Let's create a replayable, best effort subscription now:
streamPublisher.subscribe(SUBSCRIBER-2, "Best effort replayable subscription 2);
While for creating a reliable, replayable subscription:
java streamPublisher.subscribe(SUBSCRIBER-3, ReactedSubmissionPublisher.RELIABLE_SUBSCRIPTION, "Reliable and replayable subscription")
Or if we are picky, we can specify anything:
var asyncDeliveryService = Executors.newFixedThreadPool(2);
var sharedSequencer = new ThreadPoolExecutor(0, 1, 10, TimeUnit.SECONDS, new LinkedBlockingDeque<>());
streamPublisher.subscribe(ReactedSubmissionPublisher.ReActedSubscription.<Integer>newBuilder()
//Attempt delivery for 1 maximum 1 minute before giving up and dropping the update
.setBackpressureTimeout(Duration.ofMinutes(1))

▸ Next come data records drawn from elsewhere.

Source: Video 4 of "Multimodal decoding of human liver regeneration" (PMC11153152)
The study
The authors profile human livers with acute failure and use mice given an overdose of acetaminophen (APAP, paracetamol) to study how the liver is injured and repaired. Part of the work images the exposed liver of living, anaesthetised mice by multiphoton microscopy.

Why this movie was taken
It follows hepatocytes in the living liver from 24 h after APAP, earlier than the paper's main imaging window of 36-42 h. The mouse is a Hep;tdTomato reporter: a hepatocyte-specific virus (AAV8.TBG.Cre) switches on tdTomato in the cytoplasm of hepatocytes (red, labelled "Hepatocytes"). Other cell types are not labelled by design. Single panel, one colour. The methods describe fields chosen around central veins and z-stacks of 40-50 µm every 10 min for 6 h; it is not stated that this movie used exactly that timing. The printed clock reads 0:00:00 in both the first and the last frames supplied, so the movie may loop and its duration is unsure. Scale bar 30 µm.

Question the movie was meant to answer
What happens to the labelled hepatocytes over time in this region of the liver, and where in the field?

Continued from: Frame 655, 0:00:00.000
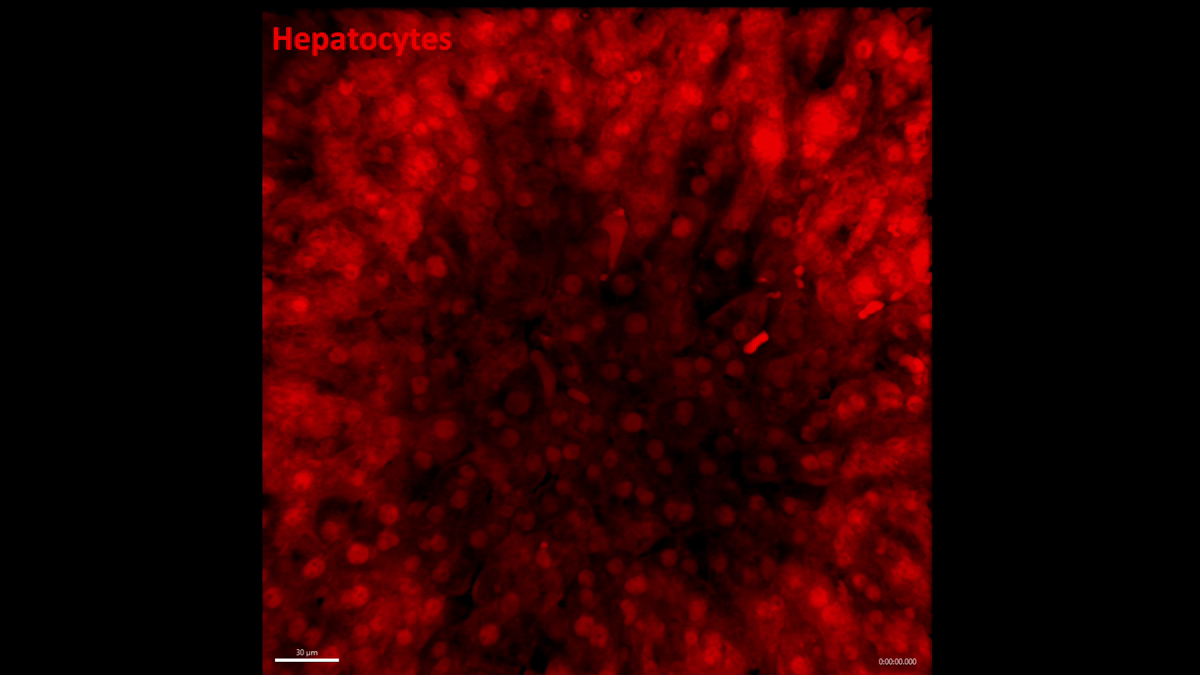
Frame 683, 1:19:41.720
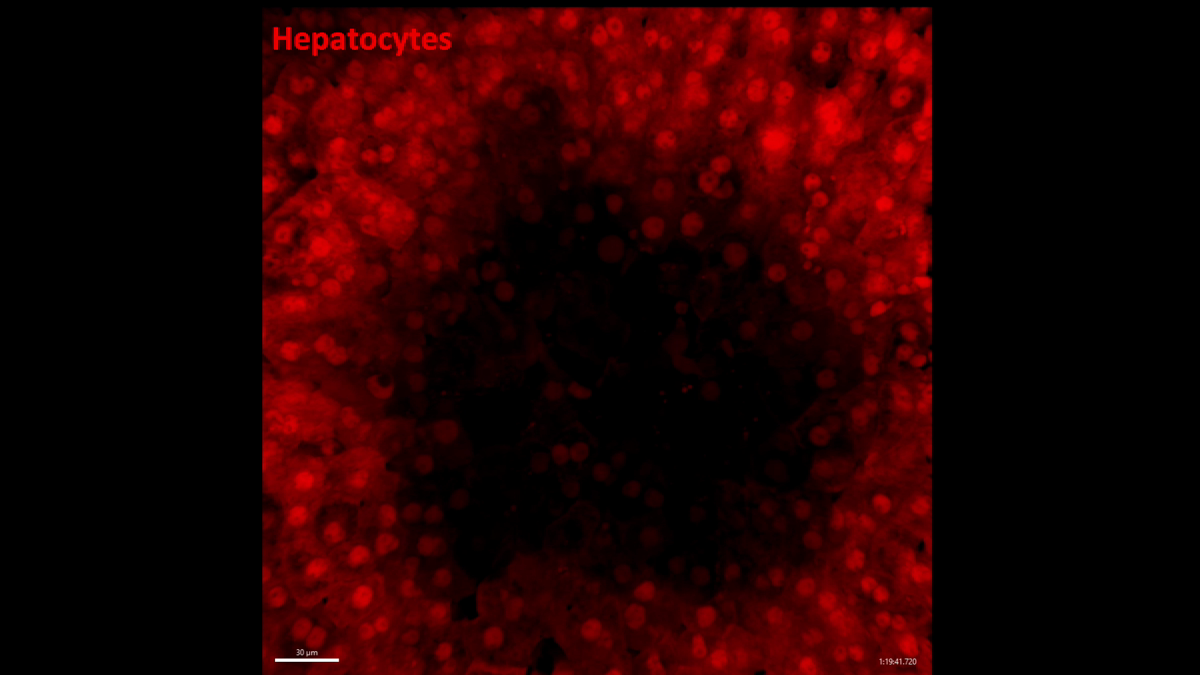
The liver has not healed; the clock has restarted and early hepatocyte loss is replaying. The firmest evidence for leakage is after 0:39, when the same core-edge nuclei hold position while the cytoplasm around them keeps darkening to 1:19. Before that, depth is changing: one nucleus of the upper-edge pair is only faint at 0:09 and bright by 0:19, just when the bright rod disappears. Focal shift therefore explains the rod's loss better than clearance.

In the upper border, two nuclei sit beside a dark pocket among hepatocytes that still hold tdTomato, and a crescent appears there by 1:09. This may be one hepatocyte failing ahead of its neighbours, with the crescent a fragment, or a phagocyte carrying label; a vessel space is also possible.

One dim nucleus is about 13 µm wide, against 10 µm for the pair, probably reflecting the polyploidy common in mouse hepatocytes, though swelling would also enlarge it. Border cells do not advance.

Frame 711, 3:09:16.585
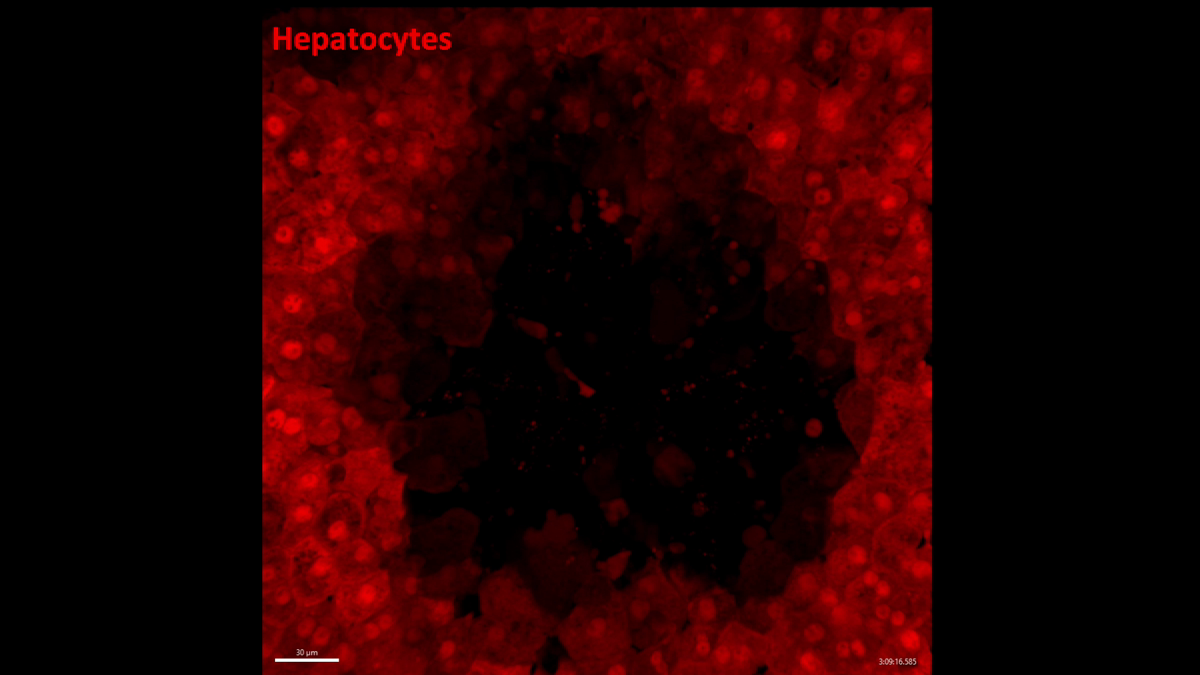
The necrotic core is losing its last hepatocyte nuclei and filling with labelled remnants. Two hepatocyte-sized bodies stand out in the upper core at 2:09, one of them faintly present from 1:49. That one spreads from about 270 to 440 µm² in profile by 2:29 while its label thins by about a third, then is only a faint outline at 2:39 and gone by 2:49; the other dims more slowly. Swelling that dilutes the contents before rupture, as in oncotic necrosis, would fit. The border looks the same from 2:09 to 2:29, so a plane change does not readily explain the enlargement, although the plane does shift by 2:39 and may have hastened the final loss.

At the upper core edge, a tapered labelled body at 2:09 becomes rounded with small spheres by 2:29, consistent with a dying hepatocyte retracting and blebbing.

The core rod, which had looked like inert debris, is blunt to 2:29, triangular at 2:39 and thinly tailed by 3:09, with its bright end almost fixed. The 2:39 outline may reflect the focal shift, but the tail appears after it. That weakens the inert-debris reading; the rod may be an anchored phagocyte changing shape, although a second object could supply the tail. Rim hepatocytes still do not advance.

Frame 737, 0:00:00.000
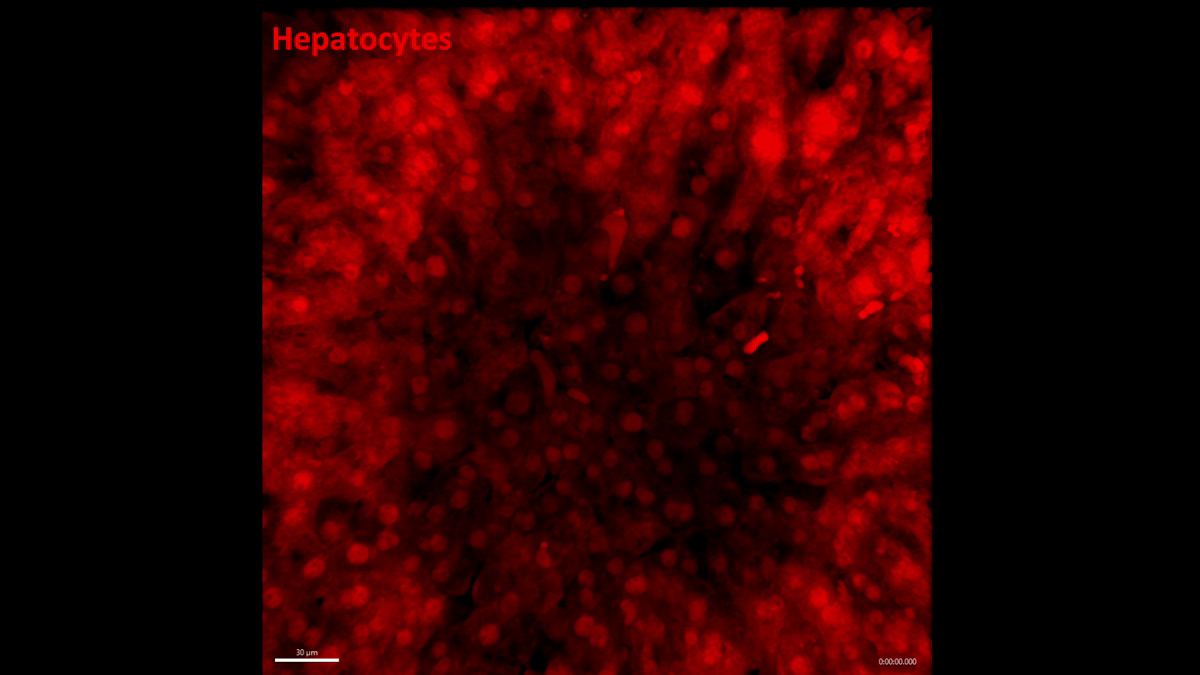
The liver has not recovered: the clock restarted at 0:00 after the replayed late phase, in which hepatocytes were still failing while some labelled bodies moved among their remains.

In the dim tissue above the core, an elongated body brightens by 3:29, then thins but stays as a streak in the same place to 4:19. About 20 µm away toward the left, an oval body grows clear between 3:39 and 3:49 and stays to 4:09. Both are present together, so they are two objects. Nothing here shows one travelling between the two places; the oval body may be an arriving phagocyte, a shrunken hepatocyte or a focal-plane visitor.

The core rod's thin tail at 3:09 is lost by 3:29 while its bright end barely moves, consistent with a retracting cell process or a second object leaving. The neighbouring wedge has already turned by 3:49. The rounded cluster and most of the bright border hold position meanwhile, so tissue drift alone is unlikely. Border hepatocytes do not advance.

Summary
In the liver lobule, hepatocytes rich in CYP2E1, normally those around the central vein, turn acetaminophen into NAPQI, which damages mitochondria and kills them by necrosis. Here hepatocytes in a broad core were already dim at 0:00. By about 1:20 their cytoplasm had lost most of its remaining tdTomato, while many round nuclei stayed labelled in place. This fits soluble protein escaping through failed plasma membranes. Most nuclei faded by about 2:00-2:40, leaving puncta and fragments by 3:00. Meanwhile injury spread outward: the upper margin dimmed gradually from about 1:00 and held roughly a third of its starting signal by 2:30. From 2:40 to 4:19 at least ten dim rim hepatocytes emptied one by one or in small groups, mostly within 10-20 min each, while brighter neighbours kept their label behind sharp cell borders. Some had bulged smooth, bleb-like lobes toward the core. The liver never recovered: the refilled core is the same recording of 4 h 19 min, looping about twenty-two times in the file.

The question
Largely answered for what happens and where. Labelled hepatocytes in the core lose tdTomato and then recognisable nuclei, and the loss widens into the inner rim, most along the upper and left margins. Hepatocytes farther out persist, especially to the right and lower left. Frames at 0:00, 1:29 and 4:19 show this best, with 3:39-4:19 showing late losses at the rim. No inward advance or closure is visible. Bleaching does not explain it, because the right and lower-left borders do not fade. In the study's companion 36-42 h recording, imaged about every 10 min, hepatocytes keep their label and the gaps shrink; its other 24 h recording, captioned as centrilobular necrosis, darkens as this one does. Loss of label in one colour still cannot prove death, and the central vein is unmarked here, so pericentral necrosis is probable. Depth changes in the first 30 min and one clear focal shift between 2:29 and 2:39 prevent reliable counts of lost nuclei; the upper-margin dimming before that shift and the late rim losses after it do not depend on it.

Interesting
First, core nuclei keep tdTomato after their cytoplasm has dimmed. In the low pair at 1:29 nuclei hold about 60% of their signal and cytoplasm about a seventh. Nuclei are normally brighter than cytoplasm with this reporter, so the rising ratio, not bright nuclei alone, is the evidence. Nuclear retention may delay release after the membrane fails. I am fairly confident of the order, less of the cause; a membrane-impermeant DNA dye with full z-stacks would time rupture.

Second, adjacent hepatocytes differ sharply, and some hold a dim level, or bleb, before vanishing in a single step, such as the right-rim and lower-margin cells lost between 4:09 and 4:19. Swelling, blebbing and rupture are the known course of oncotic necrosis (PMC3513597). Individual NAPQI load or mitochondrial state could set the time of rupture. Confidence is fairly high that the losses are single-cell, since neighbours do not change, and low for what sets their timing. Imaging mitochondrial potential with a second, membrane-bound label, then staining the same field for CYP2E1 and APAP adducts, would test it.

Third, two labelled bodies in the core change shape and come closer, from about 36 to 20 µm between 3:19 and 4:19, while nearby debris hardly moves. They may be phagocytes carrying hepatocyte material; neutrophils and monocyte-derived cells are known to occupy centrilobular necrosis at 24 h (PMC5451509). Confidence in movement is fairly high, in identity low. Neutrophil and macrophage reporters, spectral checks for autofluorescence and phagocyte depletion would distinguish these possibilities.

//Before blocking on submission for lack of space, 256 entries can be temporarily stored into the internal buffer
.setBufferSize(256)
.setSubscriber(SUBSCRIBER-4)
.setSubscriberName("Picky, almost best effort subscription")
//This is for performing the async backpressure
.setAsyncBackpressurer(asyncDeliveryService)
//This is for ensuring that a submission request is never blocking even if the buffer is full and the
//submission order is not scrambled
.setSequencer(sharedSequencer)
.build())
Using a shared sequencer and a shared async backpressurer executor service (such as ForkJoinPool.commonPool()
) will expose the implementation
to cross local subscribers delays, but will not create any additional overhead due to excessive thread creation. This could be a strategy
to use when the number of subscribers within a single ReActed node should be high.
Given all the bove subscriptions, we can publish towards all of them regardless of the location using the ReactedStreamPublisher
.
If we want to use the standard interface that does not take in account the data producing slowdown backpressure strategy, we can do like this
java streamPublisher.submit(ANY_INTEGER);
Otherwise, if we want our flow to be automatically regulated according to the speed of the non-best effort consumers, we can do something like this:
AtomicInteger counter = new AtomicInteger(1);
CompletaionStage<Void operationComplete = AsyncUtils.asyncLoop(noValue -> streamPublisher.backpressurableSubmit(counter.getAndIncrement()),
null, (Void)null, REQUESTS_NUM);
A new submission will be sequentially attempted once a result (delivery or drop) for the previous one from all the subscribers, is known. REQUESTS_NUM
iteration will take
place. The call is non blocking and the returned CompletionStage
will be marked as completed once all the attempts have taken place.